> **Data in this exercise**
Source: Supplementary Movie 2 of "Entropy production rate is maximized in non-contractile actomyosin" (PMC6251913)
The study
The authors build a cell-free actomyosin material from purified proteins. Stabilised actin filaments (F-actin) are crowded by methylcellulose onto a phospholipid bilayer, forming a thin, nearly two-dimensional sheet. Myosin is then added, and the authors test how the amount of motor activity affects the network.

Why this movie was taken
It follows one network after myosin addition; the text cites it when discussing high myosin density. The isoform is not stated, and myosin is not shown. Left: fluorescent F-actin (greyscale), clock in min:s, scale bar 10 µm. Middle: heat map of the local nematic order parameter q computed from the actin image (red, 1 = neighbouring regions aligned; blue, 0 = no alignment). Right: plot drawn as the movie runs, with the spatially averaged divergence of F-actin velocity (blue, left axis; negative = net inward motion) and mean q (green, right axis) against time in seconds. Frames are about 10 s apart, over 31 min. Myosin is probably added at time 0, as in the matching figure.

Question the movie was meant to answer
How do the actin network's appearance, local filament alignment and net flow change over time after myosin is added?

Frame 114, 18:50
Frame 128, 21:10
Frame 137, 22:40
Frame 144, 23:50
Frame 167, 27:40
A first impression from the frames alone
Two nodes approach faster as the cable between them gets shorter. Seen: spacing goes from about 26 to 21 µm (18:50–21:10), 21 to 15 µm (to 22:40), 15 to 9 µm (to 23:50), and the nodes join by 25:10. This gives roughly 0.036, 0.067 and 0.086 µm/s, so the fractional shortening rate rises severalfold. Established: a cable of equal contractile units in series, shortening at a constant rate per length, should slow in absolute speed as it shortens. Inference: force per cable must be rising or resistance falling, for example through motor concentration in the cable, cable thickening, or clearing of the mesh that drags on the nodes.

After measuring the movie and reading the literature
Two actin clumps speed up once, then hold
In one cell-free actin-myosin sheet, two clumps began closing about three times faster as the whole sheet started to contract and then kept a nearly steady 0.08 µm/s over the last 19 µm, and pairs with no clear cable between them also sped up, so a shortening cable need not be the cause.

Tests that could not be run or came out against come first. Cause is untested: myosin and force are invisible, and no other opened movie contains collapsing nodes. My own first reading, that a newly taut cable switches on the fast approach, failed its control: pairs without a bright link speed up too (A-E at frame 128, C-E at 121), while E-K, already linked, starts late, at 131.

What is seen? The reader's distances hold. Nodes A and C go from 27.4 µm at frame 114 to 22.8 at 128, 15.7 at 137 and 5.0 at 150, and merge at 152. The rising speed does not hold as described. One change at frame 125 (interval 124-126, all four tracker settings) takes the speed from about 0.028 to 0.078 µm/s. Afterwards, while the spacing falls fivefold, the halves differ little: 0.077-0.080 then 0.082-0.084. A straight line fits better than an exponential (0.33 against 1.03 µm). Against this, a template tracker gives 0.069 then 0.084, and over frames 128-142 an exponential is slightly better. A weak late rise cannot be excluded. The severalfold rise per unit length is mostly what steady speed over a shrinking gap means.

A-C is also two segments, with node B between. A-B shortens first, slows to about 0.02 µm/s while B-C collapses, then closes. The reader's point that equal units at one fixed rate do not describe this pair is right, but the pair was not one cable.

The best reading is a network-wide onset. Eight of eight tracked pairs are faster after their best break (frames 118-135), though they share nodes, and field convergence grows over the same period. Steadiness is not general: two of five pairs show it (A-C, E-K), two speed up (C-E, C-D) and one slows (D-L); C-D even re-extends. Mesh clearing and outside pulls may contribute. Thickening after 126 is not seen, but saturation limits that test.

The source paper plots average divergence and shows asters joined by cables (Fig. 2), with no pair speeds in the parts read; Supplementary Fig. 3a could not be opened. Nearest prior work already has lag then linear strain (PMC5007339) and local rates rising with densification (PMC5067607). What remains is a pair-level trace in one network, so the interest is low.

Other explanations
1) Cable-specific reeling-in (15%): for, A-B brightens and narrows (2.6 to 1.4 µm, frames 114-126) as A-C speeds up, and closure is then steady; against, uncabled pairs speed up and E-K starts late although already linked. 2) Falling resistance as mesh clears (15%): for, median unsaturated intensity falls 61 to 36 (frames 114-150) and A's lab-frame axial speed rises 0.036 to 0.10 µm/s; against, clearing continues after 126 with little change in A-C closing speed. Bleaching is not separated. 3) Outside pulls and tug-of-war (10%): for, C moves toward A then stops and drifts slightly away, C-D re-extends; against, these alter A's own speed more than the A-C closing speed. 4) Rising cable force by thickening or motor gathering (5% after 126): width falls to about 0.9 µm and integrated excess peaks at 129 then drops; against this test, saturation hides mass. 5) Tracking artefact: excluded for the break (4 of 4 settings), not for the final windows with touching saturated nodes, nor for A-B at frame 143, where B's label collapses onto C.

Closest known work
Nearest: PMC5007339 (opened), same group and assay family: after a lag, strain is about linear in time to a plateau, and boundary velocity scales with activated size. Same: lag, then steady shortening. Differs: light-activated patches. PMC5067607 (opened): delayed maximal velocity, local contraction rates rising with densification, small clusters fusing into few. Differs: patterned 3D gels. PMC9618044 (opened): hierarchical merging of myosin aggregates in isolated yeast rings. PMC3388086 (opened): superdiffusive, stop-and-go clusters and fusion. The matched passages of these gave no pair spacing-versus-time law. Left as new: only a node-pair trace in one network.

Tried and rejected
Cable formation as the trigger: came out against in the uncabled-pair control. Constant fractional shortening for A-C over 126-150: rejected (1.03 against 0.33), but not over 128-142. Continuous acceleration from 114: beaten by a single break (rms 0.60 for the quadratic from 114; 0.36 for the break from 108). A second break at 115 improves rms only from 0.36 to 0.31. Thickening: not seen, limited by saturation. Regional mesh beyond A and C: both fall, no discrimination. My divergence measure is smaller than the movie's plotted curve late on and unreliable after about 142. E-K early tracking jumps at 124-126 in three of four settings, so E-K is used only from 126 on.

> **What you have to do**
Among the entries, find each line that includes the string "added" and copy it.

> **Solution**
The authors build a cell-free actomyosin material from purified proteins. Stabilised actin filaments (F-actin) are crowded by methylcellulose onto a phospholipid bilayer, forming a thin, nearly two-dimensional sheet. Myosin is then added, and the authors test how the amount of motor activity affects the network.
It follows one network after myosin addition; the text cites it when discussing high myosin density. The isoform is not stated, and myosin is not shown. Left: fluorescent F-actin (greyscale), clock in min:s, scale bar 10 µm. Middle: heat map of the local nematic order parameter q computed from the actin image (red, 1 = neighbouring regions aligned; blue, 0 = no alignment). Right: plot drawn as the movie runs, with the spatially averaged divergence of F-actin velocity (blue, left axis; negative = net inward motion) and mean q (green, right axis) against time in seconds. Frames are about 10 s apart, over 31 min. Myosin is probably added at time 0, as in the matching figure.
How do the actin network's appearance, local filament alignment and net flow change over time after myosin is added?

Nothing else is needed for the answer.